A gloomy Christmas for many, and most probably the worst since the end of the coalition government era in 2013, is beckoning in Zimbabwe.
This year’s Christmas celebrations, marking the birth of Jesus Christ, come at a time when the country’s economy is at its lowest in a decade with basic commodities beyond the reach of impoverished millions of Zimbabweans.
Zimbabwe’s troubled economy contracted by -6.5 percent in 2019 inflicting untold suffering on citizens whose income is eroded before being earned.
Civil servants are the most affected as they are struggling to put food on the table for their families at a time when the lowest paid government employee is getting only ZWL$1023 per month, an equivalent of US$49 according to Wednesday’s parallel market exchange rate.
This festive season will be the first in the country since the return to local currency in June, after a decade of the multicurrency system anchored on the United State Dollar.
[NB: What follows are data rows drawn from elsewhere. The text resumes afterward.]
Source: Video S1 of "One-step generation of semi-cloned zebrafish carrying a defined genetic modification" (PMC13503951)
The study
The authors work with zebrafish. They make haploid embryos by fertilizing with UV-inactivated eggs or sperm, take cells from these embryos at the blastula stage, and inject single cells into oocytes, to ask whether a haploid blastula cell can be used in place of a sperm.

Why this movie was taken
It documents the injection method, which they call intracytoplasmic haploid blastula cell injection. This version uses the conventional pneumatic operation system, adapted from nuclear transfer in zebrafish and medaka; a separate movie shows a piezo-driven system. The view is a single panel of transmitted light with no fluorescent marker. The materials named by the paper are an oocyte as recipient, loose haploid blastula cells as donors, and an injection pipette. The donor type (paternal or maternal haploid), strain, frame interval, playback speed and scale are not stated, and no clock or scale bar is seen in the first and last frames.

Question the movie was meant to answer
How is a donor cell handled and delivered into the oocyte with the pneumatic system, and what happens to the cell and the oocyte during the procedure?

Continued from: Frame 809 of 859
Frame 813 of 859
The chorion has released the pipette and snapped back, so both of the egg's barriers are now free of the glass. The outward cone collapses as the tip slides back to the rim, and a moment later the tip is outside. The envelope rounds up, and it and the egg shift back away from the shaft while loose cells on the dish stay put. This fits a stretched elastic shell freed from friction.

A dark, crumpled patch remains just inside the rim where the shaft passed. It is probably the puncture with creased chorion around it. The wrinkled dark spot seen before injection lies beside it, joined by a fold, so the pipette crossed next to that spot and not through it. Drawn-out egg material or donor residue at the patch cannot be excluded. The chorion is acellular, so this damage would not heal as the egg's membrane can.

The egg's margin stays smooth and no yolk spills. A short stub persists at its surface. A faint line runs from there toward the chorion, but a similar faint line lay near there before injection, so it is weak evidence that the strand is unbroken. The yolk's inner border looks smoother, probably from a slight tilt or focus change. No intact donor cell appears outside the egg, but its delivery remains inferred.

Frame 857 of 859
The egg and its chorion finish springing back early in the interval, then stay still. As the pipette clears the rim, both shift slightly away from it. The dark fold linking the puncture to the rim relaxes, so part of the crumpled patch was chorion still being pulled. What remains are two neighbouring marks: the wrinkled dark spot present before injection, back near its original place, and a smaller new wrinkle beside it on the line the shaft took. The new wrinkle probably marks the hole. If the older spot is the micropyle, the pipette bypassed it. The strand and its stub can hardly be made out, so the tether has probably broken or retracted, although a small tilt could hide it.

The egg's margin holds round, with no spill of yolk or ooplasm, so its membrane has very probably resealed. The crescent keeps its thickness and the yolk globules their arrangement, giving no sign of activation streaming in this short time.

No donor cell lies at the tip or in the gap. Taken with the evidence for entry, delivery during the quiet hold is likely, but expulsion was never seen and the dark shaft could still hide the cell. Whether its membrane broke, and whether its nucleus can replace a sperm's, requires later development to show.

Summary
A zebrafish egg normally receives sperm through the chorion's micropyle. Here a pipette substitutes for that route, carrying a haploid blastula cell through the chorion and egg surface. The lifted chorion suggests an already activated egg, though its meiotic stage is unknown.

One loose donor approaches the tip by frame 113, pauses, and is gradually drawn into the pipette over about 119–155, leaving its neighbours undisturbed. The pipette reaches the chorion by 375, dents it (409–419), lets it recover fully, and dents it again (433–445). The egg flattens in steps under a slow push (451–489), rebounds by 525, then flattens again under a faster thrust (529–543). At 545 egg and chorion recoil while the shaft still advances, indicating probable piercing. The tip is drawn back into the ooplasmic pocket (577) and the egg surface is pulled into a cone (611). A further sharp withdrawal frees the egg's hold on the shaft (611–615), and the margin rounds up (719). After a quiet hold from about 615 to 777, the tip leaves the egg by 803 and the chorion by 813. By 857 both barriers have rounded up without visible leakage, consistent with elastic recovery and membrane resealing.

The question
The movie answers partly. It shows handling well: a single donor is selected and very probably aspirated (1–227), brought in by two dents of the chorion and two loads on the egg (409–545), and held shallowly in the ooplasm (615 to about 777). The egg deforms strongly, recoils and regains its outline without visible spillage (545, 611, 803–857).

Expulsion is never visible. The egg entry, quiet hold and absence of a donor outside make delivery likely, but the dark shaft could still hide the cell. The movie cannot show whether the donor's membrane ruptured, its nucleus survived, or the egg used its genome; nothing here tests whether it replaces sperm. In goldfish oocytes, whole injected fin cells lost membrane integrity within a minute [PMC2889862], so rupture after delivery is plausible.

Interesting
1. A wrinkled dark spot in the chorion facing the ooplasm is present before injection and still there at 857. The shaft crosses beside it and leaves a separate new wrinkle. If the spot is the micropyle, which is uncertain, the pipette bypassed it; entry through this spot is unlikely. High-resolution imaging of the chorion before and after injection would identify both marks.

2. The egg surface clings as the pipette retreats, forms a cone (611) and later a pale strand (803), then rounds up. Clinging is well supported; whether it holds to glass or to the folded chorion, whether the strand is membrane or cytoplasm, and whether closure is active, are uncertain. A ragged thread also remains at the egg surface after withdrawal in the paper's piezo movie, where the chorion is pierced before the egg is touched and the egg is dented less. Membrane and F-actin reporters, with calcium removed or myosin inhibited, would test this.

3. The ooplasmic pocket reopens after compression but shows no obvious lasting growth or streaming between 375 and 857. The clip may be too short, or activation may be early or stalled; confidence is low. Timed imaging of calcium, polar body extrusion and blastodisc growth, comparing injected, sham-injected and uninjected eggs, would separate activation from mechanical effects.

Prices of basic foodstuffs such as mealie-meal and bread have recently shot to levels beyond the reach of many with the government-subsidised mealie-meal nowhere to be found.
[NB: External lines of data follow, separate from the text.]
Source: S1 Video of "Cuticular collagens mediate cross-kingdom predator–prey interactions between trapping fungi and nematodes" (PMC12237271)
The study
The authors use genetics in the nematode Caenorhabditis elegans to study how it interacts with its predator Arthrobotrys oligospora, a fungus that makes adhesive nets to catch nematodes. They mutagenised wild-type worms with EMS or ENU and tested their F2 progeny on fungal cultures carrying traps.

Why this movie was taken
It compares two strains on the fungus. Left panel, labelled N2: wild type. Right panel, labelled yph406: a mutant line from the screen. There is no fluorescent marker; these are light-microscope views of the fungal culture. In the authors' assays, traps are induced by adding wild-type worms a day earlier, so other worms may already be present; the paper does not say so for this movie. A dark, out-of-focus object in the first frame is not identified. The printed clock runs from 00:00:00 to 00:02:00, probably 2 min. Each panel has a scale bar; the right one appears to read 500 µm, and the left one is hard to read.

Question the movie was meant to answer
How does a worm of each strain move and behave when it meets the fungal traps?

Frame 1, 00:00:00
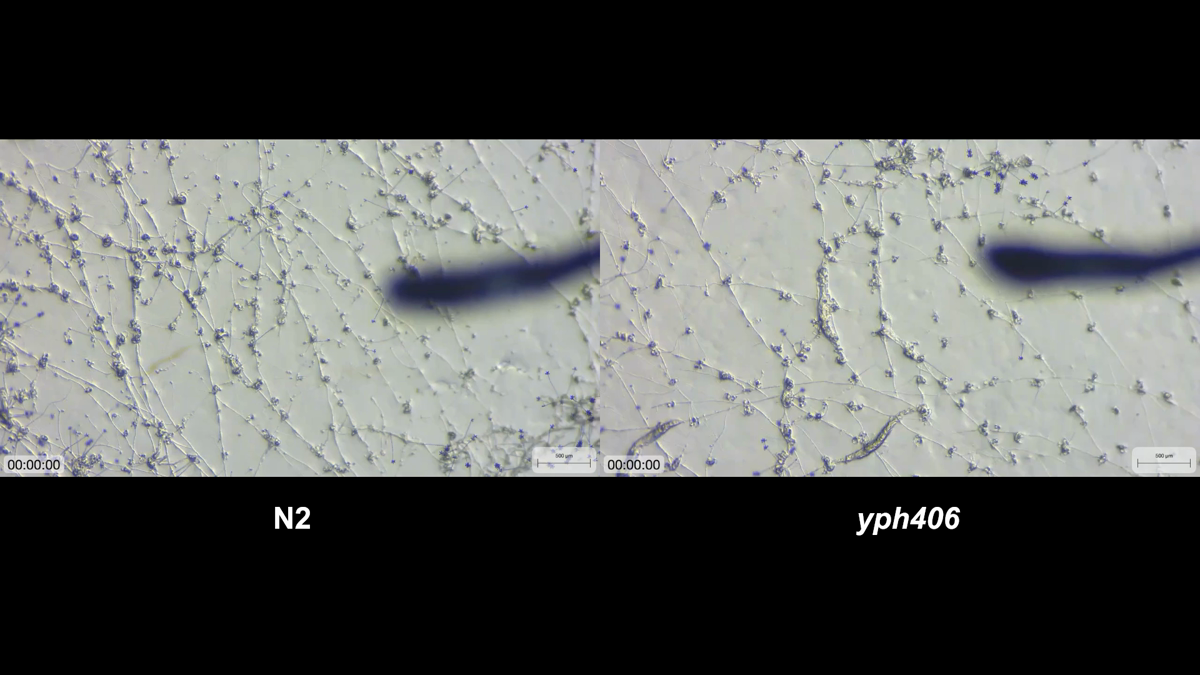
This is a predator and prey meeting on agar. *Arthrobotrys oligospora* usually lives as a saprophyte, but when starved and near nematodes it grows adhesive nets, loops of hyphal cells with a sticky surface. A worm crawls by passing bends along its body-wall muscles, so its cuticle sweeps across these nets. In other work, wild-type worms that touch a trap are glued, struggle hard, and typically fall quiet only after some 15–20 minutes, through an active sleep-like response (PMC12205622); the fungus then penetrates and digests them. The outcome depends on how well the worm's surface bonds to the adhesive and how forcefully it pulls, and a mutation could alter either, or the worm's behaviour around traps. The movie compares N2 and yph406 on these points.

At time zero the fungus is already armed in both panels: long hyphae carry compact, looped clusters at short intervals, most likely the nets. Small clusters on thin stalks are probably conidia on conidiophores, which are spores rather than traps. Two elongated bodies low in the yph406 panel look like nematodes, perhaps earlier trap-inducing prey, and a faint, blurred streak under N2 may be another; one frame cannot show whether they are alive. The large, defocused object lies above the culture and is probably the tool delivering the worm. No capture or escape can be judged yet.

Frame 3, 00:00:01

Transport woes are also bedevilling the country with motorists spending hours queuing for fuel while the subsidised Zimbabwe United Passenger Company (ZUPCO) buses are not enough to cater for every traveller.
Bank withdrawal limits are also curtailing transactions at a time when the travelling public more cash.
To further worsen the predicament for many, a number of schools have hiked next year’s fees, giving parents stress and headaches as they prepare for the education of their children in 2020.
With the way the economy has been performing, it is also highly possible that many employees will go to Christmas before receiving their salaries with many companies and organisations underperforming.
The state of affairs in the country makes the impending Christmas holiday to be the last thing to think about for many troubled Zimbabweans.
Bulawayo resident, Paul Sixpence told CITE there would be nothing to celebrate for the ordinary Zimbabweans.
“Without doubt, it (the Christmas) will be a bleak holiday for the ordinary citizen, more so for the vulnerable civil servants and others who earn their salaries in local currency,” bemoaned Sixpence.
“Prices of almost everything are indexed in USD terms, yet local salaries are not.”
Ndumiso Ncube, another resident of Bulawayo, said people should use the Christmas holiday to reflect on their successes for the year.
“Personally, I am looking forward to a Christmas where families come together and celebrate their year`s successes and do thanksgiving in unison,” he said.
“This and the level of euphoria may, therefore, be affected by the unfavourable economic situation and eroded consumer buying power especially for the local currency earners who also do not have diaspora support.”
Ncube said spending and partying cannot be totally ruled out during the Christmas holidays.
“Some goods are price inelastic as per the price elasticity of demand theory,” he added.
“For example, I foresee the same amount of alcohol being consumed as in the previous years. However, for luxury travelling and parties, they are going to be there but not as in the prior years as people have less disposable incomes.
Linda Mpofu of Gwanda, Matabeleland South, said she foresaw a gloomy Christmas.
“With the way things are I foresee a gloomy Christmas because of the economic situation we are currently in,” said Mpofu.
“Most people are worried about school fees which have increased tremendously, so it is better to pay fees first than to be merry and when fees would have been paid there will be absolutely nothing left for families to be merry. Of course Christmas is a time for festivities but this time around I really don’t see any of that.”
She said fuel shortages, high transport fares and the limited number of the affordable ZUPCO buses would limit the number of those who would want to travel during the holidays.
She added: “But again, people always budget and do whatever they can to have a wonderful Christmas. I would not be really surprised to see parties and people drinking because everyone always keeps that last chicken, that last bottle of whiskey for Christmas Day. We will wait to see but things are not looking good economically. Only a few will truly enjoy the festivities.”
Pelandaba-Mpopoma legislator, Charles Moyo, said Zimbabweans had nothing to celebrate in as far as Christmas was concerned.
“With 99 percent unemployment rate blended with extreme poverty levels, spiralling inflation and sharp daily price increases of basic commodities there is no Christmas in Zimbabwe,” he said.
Moyo said with fuel challenges being experienced country-wide visiting relatives who are based outside the country risked being stuck upon arrival.